Knowing how to use R to make inference about the coefficients in multiple regression models, you can now answer the following question:

Can the null hypothesis that a change in the student-teacher ratio, STR, has no significant influence on test scores, scores, — if we control for the percentage of students learning English in the district, english, — be rejected at the \(10\%\) and the \(5\%\) level of significance?

The output above shows that zero is not an element of the confidence interval for the coefficient on STR such that we can reject the null hypothesis at significance levels of \(5\%\) and \(10\%\). The same conclusion can be made via the \(p\)-value for STR: \(0.00398 < 0.05 = \alpha\).

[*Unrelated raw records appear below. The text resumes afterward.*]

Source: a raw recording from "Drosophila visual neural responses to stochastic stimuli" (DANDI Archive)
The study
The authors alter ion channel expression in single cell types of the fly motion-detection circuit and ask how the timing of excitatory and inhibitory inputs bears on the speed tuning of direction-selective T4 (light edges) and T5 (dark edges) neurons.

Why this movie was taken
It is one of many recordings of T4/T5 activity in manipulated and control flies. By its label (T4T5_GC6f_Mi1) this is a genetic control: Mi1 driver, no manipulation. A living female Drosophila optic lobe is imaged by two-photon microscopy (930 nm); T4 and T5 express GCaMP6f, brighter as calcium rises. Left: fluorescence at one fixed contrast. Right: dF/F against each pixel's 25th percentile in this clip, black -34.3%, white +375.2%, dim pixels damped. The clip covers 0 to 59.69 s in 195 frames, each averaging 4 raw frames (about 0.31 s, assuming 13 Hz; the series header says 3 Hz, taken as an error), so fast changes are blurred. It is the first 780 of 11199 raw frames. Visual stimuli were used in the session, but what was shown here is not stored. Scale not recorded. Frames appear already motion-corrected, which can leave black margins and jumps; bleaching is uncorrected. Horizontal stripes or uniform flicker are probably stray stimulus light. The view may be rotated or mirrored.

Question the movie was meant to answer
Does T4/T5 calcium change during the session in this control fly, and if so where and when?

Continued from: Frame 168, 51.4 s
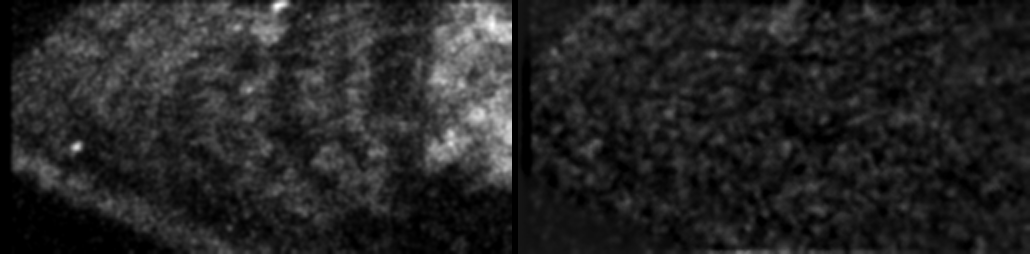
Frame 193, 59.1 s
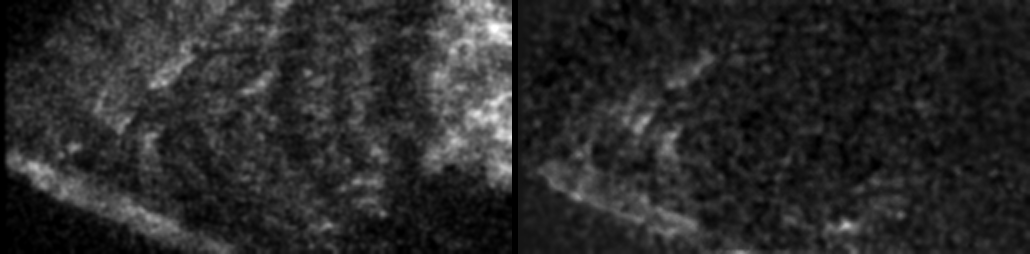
T4/T5 neurons rest for several seconds, then enter a fifth bout, first seen at the neuropil edge. GCaMP6f stays near baseline through 56.6 s. By 57.5 s thin fibres and a small cluster at the edge are raised, and by 57.8 s the cluster and a thin curved fibre just beyond it are bright, with a weak patch in the band nearer the cell bodies. The compact spot and tissue margin hold position, so calcium entry is the best explanation.

Bouts one and two also began near this edge. By 59.1 s the fibre and cluster have faded and the remaining swellings lie slightly closer to the edge, so the terminals alone give no sweep direction yet. Bouts now recur roughly every 9 to 13 s, which suits repeated stimulation.

The input side keeps building through that lull. Streaks toward the margin brighten from 58.2 s, and the marginal band climbs steadily to about 70% above rest at 59.1 s, while the far corner stays dark. The stray light has been rising since about 57 s. This is the light-edge pattern, so T4 dendrites and axons are probably responding again. The compact spot dims, but the cell bodies keep their usual pattern, so a focus shift hardly explains the band.

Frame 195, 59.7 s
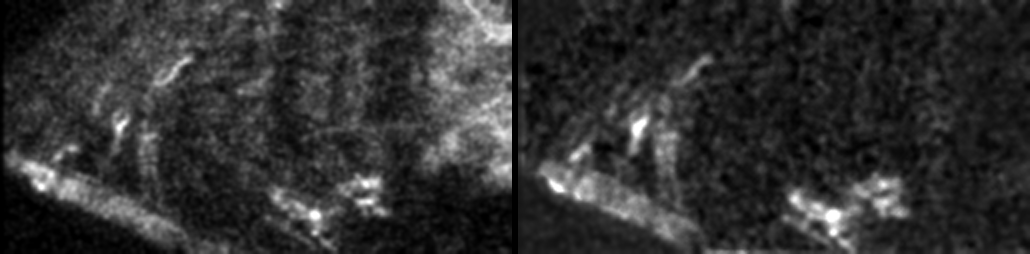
The fifth T4/T5 bout intensifies sharply as the clip ends, recruiting both presumed lobula plate bands at the neuropil edge. The few swellings of 59.1 s become a beaded group by 59.4 s, with a looped cluster beside it nearer the cell bodies. By 59.7 s GCaMP6f fills both and reaches slightly deeper, with one terminal-like swelling near the top of the dF/F scale and raw fluorescence also high. The fading I noted at 59.1 s was therefore a lull, not a decline.

The same two arms, core and streaks were active at 11.7 s, so the first bout's pattern has returned after about 48 s. A repeating stimulus would do this, and an inward sweep would follow, but the clip ends too early to show it. Toward the margin, a short process turns bright at 59.4 s and stays so, and the marginal band reaches about 135% above rest, with the far corner still dark. That again fits T4 dendrites and axons answering a light edge. New fine lines cross the cell bodies and may be cell-body fibres filling with calcium, or a small focus change.

Calcium thus clearly changes in this control fly, in five bouts. Four sweep along the neuropil, and the dendritic band on the margin alternates with the far-corner patch.

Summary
T4 and T5 neurons compare offset excitatory and inhibitory inputs on their dendrites. From other work, preferred-direction motion depolarises them, calcium enters, and their axons carry the signal to four lobula plate layers. Here the population was near rest between five bouts of GCaMP6f activity. The first bout (about 10 to 15 s) and the second (about 23 to 27 s) began at the neuropil edge and stepped through successive terminal-like swellings toward the deep border. The third (about 32 to 37 s) and fourth (about 44.5 to 49 s) began at the deep border and travelled back. Each of these four crossings took roughly two and a half to three seconds. The fifth (from about 57.5 s) was still strengthening when the clip ended and repeated the pattern seen 48 s earlier. The dendritic regions alternated: the band on the tissue margin rose in bouts one, three and five, the far-corner patch in two and four. Light in tissue-free space, probably stray stimulus light, rose during the odd bouts and fell during the even ones. Light and dark edges crossing the eye in turn, driving T4 and then T5, would explain this. The margin would then be medulla layer 10 and the corner the first lobula layer (PMC6338461).

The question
Yes: calcium changes in this control fly, and the movie answers that clearly. It is near baseline at 7.7 s and strongly raised in terminal-like swellings at 12.9 and 59.7 s, in dF/F and in raw fluorescence. Terminal sites and bout times are reliable to about a second, and so is the alternation of the two dendritic regions (about +100 to +175% in one while the other stays below about 25%). Brain displacement was small and brief, near 13 and 24.3 s, and the focal plane differed briefly near 24.0, 33.8 and 50 s, so only some fine fibres are doubtful. Stray light slightly lifts dF/F everywhere while the screen is bright. The split into T4 and T5 is inferred from edge polarity; the movie can't confirm it or name the lobula plate layers. Another control fly shows the same stray-light timing. This clip says nothing about the manipulations or speed tuning.

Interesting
1. Sweep direction reversed after two bouts, and the reversal appeared in both the terminals and the far-corner patch. Many terminal sites were shared by bouts one and three despite opposite travel, so different direction subtypes weren't clearly separated here. I'm confident of the reversal, less of why sites are shared. Recovering stimulus timing, or imaging layers separately during known motion, would test it.

2. A two-lobed terminal-like site stayed raised after the first and third bouts (about 70% above rest at 16.3 s, 96% at 37.2 s) but fell within two seconds after the second and fourth. Both tails came while the screen was probably bright, so sustained T4 drive or slow calcium clearance in T4 terminals could explain them. I'm confident it's the same site. Voltage imaging with calcium imaging would separate these.

3. Small local rises near the original edge (around 18 s and 39.7 to 42.5 s) and at the two-lobed site (21.5 s) all fell in the bright phases, not the dark ones. They might be weak responses to steady light or spontaneous activity. I have low to moderate confidence because the signals are faint. Holding the screen bright or dark, without motion, would distinguish these.

Note that rejection at the \(5\%\)-level implies rejection at the \(10\%\) level (why?).

Recall from Chapter 5.2 the \(95\%\) confidence interval computed above does not tell us that a one-unit decrease in the student-teacher ratio has an effect on test scores that lies in the interval with a lower bound of \(-1.9497\) and an upper bound of \(-0.2529\). Once a confidence interval has been computed, a probabilistic statement like this is wrong: either the interval contains the true parameter or it does not. We do not know which is true.

Another Augmentation of the Model

What is the average effect on test scores of reducing the student-teacher ratio when the expenditures per pupil and the percentage of english learning pupils are held constant?

Let us augment our model by an additional regressor that is a measure for expenditure per pupil. Using ?CASchools we find that CASchools contains the variable expenditure, which provides expenditure per student.

Our model now is \[ TestScore = \beta_0 + \beta_1 \times STR + \beta_2 \times english + \beta_3 \times expenditure + u \]

with \(expenditure\) being the total amount of expenditure per pupil in the district (thousands of dollars).

Let us now estimate the model:

# scale expenditure to thousands of dollars
CASchools$expenditure <- CASchools$expenditure/1000

# estimate the model
model <- lm(score ~ STR + english + expenditure, data = CASchools)
coeftest(model, vcov. = vcovHC, type = "HC1")
#> 
#> t test of coefficients:
#> 
#>               Estimate Std. Error  t value Pr(>|t|)    
#> (Intercept) 649.577947  15.458344  42.0212  < 2e-16 ***
#> STR          -0.286399   0.482073  -0.5941  0.55277    
#> english      -0.656023   0.031784 -20.6398  < 2e-16 ***
#> expenditure   3.867901   1.580722   2.4469  0.01482 *  
#> ---
#> Signif. codes:  0 '***' 0.001 '**' 0.01 '*' 0.05 '.' 0.1 ' ' 1

The estimated effect of a one unit change in the student-teacher ratio on test scores with expenditure and the share of english learning pupils held constant is \(-0.29\), which is rather small. What is more, the coefficient on \(STR\) is not significantly different from zero anymore even at \(10\%\) since \(p\text{-value}=0.55\). Can you come up with an interpretation for these findings (see Chapter 7.1 of the book)? The insignificance of \(\hat\beta_1\) could be due to a larger standard error of \(\hat{\beta}_1\) resulting from adding \(expenditure\) to the model so that we estimate the coefficient on \(size\) less precisely. This illustrates the issue of strongly correlated regressors (imperfect multicollinearity). The correlation between \(STR\) and \(expenditure\) can be computed using cor().

# compute the sample correlation between 'STR' and 'expenditure'
cor(CASchools$STR, CASchools$expenditure)
#> [1] -0.6199822

Altogether, we conclude that the new model provides no evidence that changing the student-teacher ratio, e.g., by hiring new teachers, has any effect on the test scores while keeping expenditures per student and the share of English learners constant.